I want to ask about one thing I could not understand completely on the final section: If there was a client that sent arbitrary values for selected weapon, forward, left, etc; would the host count them as valid? (I understood this is essentially what the MITM allowed to do)
Also, a little feedback, my immersion broke when the video did not show Howard and Ghost anymore. Something like Howard1 and Ghost1 would've helped understand a little bit more.
Glad to hear! I was hoping to make the whole process easy to follow without any large skips or prior knowledge.

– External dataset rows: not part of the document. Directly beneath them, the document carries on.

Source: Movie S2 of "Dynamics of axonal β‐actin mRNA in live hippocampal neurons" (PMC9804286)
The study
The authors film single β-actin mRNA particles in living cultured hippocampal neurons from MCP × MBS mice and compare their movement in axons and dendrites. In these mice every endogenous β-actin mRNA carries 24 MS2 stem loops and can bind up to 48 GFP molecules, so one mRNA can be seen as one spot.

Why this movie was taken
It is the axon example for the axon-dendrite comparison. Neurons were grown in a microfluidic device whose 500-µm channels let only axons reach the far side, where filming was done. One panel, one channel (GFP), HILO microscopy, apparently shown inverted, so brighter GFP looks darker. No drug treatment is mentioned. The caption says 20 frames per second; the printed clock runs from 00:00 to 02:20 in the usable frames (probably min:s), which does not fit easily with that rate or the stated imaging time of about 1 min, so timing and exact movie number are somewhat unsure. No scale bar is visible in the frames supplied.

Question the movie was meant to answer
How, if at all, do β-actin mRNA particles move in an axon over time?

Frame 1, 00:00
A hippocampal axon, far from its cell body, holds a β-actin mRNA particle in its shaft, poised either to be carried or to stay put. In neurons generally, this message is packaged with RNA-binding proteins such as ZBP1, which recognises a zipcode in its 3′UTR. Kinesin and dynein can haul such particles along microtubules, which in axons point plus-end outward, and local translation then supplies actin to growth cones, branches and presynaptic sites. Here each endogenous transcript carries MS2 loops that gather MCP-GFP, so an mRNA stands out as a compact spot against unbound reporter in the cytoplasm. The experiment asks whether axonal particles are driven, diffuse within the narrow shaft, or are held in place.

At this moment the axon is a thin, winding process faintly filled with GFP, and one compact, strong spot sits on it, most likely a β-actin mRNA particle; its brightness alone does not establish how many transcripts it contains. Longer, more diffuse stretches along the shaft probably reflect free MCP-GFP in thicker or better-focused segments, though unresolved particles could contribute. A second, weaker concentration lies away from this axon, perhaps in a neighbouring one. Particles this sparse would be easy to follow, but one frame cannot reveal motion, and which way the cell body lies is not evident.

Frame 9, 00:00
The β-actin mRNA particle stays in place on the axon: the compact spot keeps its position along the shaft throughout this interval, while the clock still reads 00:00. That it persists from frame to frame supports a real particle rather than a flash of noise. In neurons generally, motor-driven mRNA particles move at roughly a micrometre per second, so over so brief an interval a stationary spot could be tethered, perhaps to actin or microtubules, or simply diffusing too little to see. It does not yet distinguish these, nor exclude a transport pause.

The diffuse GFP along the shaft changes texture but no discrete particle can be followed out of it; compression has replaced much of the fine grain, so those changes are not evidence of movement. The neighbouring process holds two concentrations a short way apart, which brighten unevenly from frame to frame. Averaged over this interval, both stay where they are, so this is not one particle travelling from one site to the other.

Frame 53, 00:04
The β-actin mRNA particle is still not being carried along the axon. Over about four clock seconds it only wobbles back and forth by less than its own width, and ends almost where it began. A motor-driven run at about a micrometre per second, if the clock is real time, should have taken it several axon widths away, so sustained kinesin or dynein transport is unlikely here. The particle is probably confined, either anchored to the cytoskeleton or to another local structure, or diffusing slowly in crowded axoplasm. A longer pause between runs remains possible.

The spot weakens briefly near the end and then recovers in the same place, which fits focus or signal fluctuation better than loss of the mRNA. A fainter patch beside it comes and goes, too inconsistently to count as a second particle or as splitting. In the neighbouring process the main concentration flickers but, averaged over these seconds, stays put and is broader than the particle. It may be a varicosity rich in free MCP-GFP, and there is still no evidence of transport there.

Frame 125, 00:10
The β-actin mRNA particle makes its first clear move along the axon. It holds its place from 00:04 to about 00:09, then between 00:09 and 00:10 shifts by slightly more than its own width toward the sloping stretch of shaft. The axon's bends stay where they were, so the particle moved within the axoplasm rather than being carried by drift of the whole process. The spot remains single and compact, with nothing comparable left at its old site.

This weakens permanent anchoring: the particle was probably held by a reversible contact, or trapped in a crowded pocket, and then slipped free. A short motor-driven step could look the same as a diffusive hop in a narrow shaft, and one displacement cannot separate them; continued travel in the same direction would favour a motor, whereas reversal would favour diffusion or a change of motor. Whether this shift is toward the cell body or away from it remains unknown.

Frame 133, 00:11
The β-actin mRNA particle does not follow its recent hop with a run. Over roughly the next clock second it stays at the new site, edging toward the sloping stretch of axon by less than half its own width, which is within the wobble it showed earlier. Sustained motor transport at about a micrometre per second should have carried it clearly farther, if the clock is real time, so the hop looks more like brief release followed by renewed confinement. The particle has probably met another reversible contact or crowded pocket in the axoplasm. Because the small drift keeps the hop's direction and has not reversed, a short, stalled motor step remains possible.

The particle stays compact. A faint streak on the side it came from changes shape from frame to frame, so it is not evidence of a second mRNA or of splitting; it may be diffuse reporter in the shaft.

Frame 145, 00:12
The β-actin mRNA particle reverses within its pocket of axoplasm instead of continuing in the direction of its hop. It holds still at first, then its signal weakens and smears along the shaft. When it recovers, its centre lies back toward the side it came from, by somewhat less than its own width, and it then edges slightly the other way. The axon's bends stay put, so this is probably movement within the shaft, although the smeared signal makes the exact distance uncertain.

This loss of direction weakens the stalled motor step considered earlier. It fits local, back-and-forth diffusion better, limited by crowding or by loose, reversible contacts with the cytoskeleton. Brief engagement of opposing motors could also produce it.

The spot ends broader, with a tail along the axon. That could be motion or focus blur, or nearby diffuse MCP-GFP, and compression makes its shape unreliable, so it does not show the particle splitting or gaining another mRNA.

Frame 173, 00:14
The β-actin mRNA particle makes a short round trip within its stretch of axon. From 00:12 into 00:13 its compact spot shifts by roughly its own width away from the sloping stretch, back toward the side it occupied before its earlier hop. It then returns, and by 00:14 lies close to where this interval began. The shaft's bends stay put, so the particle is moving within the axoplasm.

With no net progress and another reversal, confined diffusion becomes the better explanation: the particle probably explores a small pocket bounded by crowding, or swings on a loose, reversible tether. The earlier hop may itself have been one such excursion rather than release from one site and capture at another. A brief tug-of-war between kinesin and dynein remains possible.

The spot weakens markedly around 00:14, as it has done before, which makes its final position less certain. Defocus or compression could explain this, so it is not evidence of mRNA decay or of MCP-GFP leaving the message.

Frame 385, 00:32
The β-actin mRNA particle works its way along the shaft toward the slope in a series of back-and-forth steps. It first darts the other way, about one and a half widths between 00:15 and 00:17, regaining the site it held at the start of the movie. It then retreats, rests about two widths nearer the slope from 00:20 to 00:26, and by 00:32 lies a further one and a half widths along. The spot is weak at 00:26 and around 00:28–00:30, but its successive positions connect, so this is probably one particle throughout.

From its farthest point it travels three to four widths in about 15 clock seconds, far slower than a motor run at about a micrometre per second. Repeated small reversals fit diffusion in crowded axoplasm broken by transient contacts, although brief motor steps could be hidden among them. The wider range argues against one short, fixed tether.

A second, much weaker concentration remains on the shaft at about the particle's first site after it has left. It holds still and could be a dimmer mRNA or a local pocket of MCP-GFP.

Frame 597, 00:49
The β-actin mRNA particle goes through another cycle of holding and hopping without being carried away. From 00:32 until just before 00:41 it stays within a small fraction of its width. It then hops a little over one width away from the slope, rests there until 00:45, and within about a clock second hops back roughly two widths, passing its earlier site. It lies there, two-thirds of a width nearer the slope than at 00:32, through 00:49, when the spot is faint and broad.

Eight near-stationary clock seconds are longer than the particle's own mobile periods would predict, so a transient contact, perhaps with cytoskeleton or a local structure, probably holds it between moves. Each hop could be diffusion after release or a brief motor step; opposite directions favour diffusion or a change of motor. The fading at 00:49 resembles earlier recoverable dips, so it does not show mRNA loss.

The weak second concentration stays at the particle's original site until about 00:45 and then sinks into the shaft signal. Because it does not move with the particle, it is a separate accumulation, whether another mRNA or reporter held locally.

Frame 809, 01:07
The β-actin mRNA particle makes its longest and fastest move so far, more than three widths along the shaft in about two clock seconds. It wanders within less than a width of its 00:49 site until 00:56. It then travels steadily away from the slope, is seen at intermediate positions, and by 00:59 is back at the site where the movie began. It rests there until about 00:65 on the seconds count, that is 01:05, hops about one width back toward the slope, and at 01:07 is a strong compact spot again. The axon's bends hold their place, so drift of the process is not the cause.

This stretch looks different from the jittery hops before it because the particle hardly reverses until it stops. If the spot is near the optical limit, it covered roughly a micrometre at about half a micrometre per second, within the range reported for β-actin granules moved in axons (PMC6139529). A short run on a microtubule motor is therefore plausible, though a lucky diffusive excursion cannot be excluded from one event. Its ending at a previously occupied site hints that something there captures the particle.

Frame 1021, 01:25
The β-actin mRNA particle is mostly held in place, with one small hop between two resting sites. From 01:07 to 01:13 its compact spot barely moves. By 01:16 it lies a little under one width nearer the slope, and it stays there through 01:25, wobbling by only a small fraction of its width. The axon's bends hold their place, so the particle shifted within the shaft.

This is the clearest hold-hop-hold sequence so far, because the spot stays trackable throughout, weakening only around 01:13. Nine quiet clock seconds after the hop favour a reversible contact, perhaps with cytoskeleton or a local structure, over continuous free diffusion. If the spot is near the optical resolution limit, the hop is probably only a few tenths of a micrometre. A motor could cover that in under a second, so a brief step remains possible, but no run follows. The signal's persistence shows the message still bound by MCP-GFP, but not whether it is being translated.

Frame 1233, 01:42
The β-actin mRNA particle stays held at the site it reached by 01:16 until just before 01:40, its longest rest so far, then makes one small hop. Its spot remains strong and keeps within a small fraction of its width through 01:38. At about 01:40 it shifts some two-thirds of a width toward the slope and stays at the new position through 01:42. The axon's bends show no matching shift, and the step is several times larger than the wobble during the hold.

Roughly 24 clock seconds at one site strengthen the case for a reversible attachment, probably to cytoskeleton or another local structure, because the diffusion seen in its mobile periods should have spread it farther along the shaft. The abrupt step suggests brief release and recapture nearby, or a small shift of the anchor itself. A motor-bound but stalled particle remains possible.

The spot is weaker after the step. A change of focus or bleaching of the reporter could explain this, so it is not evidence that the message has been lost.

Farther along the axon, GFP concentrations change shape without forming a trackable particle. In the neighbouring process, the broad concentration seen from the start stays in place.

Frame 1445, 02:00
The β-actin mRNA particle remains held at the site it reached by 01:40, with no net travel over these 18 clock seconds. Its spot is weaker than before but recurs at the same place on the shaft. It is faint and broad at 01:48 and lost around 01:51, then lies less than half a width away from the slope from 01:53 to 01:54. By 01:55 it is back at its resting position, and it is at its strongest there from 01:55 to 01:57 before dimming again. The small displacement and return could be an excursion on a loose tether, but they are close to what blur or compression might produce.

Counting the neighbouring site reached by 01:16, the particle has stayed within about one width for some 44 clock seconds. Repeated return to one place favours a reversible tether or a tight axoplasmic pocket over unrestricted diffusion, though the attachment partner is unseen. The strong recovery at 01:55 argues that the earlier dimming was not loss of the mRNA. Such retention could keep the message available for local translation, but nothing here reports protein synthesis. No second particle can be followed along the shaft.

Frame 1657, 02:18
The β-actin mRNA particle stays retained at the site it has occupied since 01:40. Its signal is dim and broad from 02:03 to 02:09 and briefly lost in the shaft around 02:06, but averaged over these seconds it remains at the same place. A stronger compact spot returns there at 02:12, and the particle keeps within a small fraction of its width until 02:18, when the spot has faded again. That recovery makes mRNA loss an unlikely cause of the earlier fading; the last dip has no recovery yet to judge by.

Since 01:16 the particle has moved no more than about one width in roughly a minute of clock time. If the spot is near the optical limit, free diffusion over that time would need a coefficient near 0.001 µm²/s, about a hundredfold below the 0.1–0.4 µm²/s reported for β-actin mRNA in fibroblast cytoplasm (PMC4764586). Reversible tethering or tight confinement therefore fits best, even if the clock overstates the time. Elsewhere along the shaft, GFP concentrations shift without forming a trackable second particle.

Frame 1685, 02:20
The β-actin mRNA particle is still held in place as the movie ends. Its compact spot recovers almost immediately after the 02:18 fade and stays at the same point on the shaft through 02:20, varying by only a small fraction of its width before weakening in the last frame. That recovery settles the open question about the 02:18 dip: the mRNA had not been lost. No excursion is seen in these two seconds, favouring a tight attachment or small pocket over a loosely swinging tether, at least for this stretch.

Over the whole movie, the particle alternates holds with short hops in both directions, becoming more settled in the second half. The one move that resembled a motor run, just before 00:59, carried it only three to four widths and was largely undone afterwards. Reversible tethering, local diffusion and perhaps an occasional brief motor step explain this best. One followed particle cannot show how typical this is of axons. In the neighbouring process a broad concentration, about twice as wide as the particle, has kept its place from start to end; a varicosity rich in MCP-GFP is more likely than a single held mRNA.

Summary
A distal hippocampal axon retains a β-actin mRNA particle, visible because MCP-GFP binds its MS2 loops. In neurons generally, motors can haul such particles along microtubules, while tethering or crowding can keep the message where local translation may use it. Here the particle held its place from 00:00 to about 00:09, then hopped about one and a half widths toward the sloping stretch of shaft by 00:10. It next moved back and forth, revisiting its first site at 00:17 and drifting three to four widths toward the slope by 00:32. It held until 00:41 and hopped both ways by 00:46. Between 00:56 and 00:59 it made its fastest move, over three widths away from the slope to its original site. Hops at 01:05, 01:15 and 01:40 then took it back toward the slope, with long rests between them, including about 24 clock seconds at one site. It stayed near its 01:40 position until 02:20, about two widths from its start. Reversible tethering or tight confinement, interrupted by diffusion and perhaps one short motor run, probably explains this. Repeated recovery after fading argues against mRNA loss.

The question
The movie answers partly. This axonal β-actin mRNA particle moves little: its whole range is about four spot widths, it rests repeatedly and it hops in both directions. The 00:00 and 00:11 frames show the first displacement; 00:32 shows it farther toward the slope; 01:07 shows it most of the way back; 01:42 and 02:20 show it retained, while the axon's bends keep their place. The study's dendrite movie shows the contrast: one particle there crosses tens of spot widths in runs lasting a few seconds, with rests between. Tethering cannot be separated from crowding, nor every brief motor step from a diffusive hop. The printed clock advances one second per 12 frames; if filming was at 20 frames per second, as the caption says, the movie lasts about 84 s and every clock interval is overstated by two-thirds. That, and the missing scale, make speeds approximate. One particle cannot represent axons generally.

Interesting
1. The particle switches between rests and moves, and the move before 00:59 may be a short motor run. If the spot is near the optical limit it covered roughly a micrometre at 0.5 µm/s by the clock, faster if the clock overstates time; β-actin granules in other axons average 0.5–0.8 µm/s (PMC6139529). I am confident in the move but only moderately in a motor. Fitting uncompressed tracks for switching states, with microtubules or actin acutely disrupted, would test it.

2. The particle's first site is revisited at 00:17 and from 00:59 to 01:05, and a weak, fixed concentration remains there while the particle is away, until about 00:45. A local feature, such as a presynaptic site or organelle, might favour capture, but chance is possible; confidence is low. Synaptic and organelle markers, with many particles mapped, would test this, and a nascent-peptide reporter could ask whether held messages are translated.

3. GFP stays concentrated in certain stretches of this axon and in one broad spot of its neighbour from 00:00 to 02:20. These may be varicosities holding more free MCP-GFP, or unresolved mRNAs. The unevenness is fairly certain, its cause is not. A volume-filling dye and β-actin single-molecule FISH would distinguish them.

It is more or less my process but with a lot of dead ends removed.
> I want to ask about one thing I could not understand completely on the final section: If there was a client that sent arbitrary values for selected weapon, forward, left, etc; would the host count them as valid? (I understood this is essentially what the MITM allowed to do)
Yes, it appears so. The host seems to accept more or less arbitrary values (at least for forward, left, actions) and also just re-broadcasts them to everyone. The guest client then also ignores what it sent and just uses what it receives from the host. This allows us to modify the inputs/speed of any guest client players without desyncing the clients.
> Also, a little feedback, my immersion broke when the video did not show Howard and Ghost anymore. Something like Howard1 and Ghost1 would've helped understand a little bit more.
Good idea, I could have made it clearer which perspective the video was taken from (the guest client). Might be able to re-record or simply mention it in the text.